Я, как нарочно, внове видел сон,
как будто я в Москве опять острожной
творю молитву, по декрету тощ и нем,
пред образом твоим седым, поскольку
не Нестор ты, а в крепнущей руке
не перья - меч, паришь в победной стойке,
хоть перья - от лопатки до крыла,
до самых островерхих указаний -
тебе, как наяву (и как всегда),
там запретили - нет - пообдирали.

Тем боле, Михаил, я удручен,
что ты с не ангельским, не анненским размахом
(о дьявольщина мелких городов
и мозгу их уездной скуки плахой!)
стенаешь о соседях, языке
и необструганности их лица и нравов,
когда бы в государственной судьбе
тебе ворочать и вершить, вязать и править.

Инсигнии твои, о Михаил,
 - я сам мечтал об этом до расправы
с своим кремлёвским страхом, со своим
постыдным раболепности кафтаном -
должны быть: меч и крылья.
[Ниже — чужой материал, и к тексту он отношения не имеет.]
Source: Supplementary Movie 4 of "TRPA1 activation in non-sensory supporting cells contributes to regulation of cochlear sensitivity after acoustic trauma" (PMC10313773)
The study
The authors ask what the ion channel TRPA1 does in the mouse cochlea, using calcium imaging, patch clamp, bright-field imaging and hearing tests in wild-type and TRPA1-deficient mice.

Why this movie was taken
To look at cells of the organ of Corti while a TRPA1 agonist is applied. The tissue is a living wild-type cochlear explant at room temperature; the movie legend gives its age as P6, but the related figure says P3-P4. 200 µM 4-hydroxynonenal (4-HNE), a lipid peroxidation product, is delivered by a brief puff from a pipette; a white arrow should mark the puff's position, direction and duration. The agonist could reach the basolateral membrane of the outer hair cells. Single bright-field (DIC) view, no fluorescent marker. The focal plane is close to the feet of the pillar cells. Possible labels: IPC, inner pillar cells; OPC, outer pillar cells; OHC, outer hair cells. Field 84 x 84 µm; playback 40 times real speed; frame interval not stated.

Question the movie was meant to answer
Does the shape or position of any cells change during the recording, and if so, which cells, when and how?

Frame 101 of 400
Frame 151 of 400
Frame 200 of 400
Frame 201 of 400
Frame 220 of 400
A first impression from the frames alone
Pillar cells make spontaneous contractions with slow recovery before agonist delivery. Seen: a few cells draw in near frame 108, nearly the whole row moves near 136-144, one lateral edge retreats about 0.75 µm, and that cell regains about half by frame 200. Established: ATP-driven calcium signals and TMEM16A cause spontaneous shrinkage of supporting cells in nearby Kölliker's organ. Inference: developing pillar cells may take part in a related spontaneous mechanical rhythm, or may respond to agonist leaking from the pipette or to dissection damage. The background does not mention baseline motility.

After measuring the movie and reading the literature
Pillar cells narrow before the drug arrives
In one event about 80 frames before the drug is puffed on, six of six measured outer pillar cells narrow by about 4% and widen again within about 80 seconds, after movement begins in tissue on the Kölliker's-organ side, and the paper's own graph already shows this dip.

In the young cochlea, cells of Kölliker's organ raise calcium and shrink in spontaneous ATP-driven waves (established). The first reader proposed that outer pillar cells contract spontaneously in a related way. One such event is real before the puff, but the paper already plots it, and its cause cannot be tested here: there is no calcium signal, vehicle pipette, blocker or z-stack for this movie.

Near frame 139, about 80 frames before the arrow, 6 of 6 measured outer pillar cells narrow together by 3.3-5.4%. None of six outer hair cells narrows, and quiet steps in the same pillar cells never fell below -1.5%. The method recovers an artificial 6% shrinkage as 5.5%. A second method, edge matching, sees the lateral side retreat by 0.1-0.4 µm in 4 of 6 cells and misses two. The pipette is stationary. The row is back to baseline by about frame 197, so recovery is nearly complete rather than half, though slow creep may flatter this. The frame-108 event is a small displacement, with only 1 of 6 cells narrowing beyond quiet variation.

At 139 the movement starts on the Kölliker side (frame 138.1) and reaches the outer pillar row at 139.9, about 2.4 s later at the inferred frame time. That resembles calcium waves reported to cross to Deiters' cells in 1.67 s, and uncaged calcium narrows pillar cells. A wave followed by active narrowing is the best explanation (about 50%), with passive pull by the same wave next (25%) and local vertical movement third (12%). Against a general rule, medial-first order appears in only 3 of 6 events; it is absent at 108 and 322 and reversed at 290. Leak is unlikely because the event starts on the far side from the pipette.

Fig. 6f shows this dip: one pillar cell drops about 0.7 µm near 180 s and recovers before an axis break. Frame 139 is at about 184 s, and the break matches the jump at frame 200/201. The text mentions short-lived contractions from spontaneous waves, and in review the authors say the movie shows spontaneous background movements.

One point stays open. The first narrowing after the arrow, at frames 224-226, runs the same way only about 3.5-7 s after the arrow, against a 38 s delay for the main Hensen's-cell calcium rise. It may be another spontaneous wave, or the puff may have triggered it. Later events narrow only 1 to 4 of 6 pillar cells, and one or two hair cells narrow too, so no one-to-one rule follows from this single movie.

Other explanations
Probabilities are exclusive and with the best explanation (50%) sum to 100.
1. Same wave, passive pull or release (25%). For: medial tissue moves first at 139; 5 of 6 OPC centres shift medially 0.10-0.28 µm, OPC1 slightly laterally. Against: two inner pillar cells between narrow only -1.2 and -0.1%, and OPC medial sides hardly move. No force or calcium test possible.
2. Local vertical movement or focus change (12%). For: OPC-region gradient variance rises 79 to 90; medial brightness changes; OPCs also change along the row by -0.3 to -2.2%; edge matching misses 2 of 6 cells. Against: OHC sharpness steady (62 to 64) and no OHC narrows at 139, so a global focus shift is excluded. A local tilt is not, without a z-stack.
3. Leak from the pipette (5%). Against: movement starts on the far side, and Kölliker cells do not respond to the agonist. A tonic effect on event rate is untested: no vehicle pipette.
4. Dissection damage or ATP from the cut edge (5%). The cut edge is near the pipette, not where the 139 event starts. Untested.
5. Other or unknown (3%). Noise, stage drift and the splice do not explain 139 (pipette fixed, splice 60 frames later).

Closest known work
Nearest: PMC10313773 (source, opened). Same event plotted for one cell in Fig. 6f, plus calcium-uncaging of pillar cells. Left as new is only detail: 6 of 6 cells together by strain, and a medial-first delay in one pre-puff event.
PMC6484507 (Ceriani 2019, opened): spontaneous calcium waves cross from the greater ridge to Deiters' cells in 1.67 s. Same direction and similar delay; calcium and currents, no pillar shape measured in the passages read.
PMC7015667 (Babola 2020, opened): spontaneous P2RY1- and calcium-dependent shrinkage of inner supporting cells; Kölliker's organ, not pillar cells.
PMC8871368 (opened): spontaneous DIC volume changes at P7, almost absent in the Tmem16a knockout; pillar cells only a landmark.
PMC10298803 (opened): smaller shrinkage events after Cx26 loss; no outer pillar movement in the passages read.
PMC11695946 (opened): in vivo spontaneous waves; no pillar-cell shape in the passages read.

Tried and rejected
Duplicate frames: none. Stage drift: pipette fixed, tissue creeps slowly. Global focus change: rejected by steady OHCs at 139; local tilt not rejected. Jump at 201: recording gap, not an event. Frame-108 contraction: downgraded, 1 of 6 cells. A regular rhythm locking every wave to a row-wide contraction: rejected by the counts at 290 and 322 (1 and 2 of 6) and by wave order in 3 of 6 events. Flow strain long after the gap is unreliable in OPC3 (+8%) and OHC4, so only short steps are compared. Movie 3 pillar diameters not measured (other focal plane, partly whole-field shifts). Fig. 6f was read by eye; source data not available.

Не брюзгой,
а светоносным и непобедимым
ты должен нам явиться.
                Я? В другом
сам веке и призвании родился;
мои победы пеши, не умом,
сверкающей идеей, как рапирой,
а бороздящим шагом и верстой
крещу и проклинаю я Россию;
я - лишь апостол будущей беды,
походный крест над книжников гробами.
Царёву гидру ж убиваешь - ты,
над скифским варварством возвышенный Михайло.

Послание моё - надежды клич:
вместе с опричниной закончатся Иваны,
и просвещённый век не будет дик,
как беспощаден и бессмыслен век-боярин.


Сперанский - Курбскому.

Дели, наивный друг, себя на ноль,
мрачнее, чем отчаянье, старея,
теряя, словно попранная соль,
свою солёность; как наложница в гареме,
сиди в провинции, постясь от всех постов,
жуя никчёмных сплетни, как акриды -
и будешь сыт по горло и мечом
не попрекнёшь пришедших - на погибель! -
с мечом сюда.
                Здесь, кажется, святой -
покорный лишь. И дело здесь не в Грозном,
ведь добровольно рабство - вот канон:
моя ж судьба (как и твоя) - апокриф.
Страна господ располагает; тот,
кто не во царстве - лишь предполагает
(как та смоковница, для самодура плод
не преподнесшая, от кары умирает).
Не личность здесь - Андрей ли, Михаил, -
но вечность общей жертвы - первозванна.
И деспоту клинок - как Богу сын,
а Александр да Иосиф - всё Иваны.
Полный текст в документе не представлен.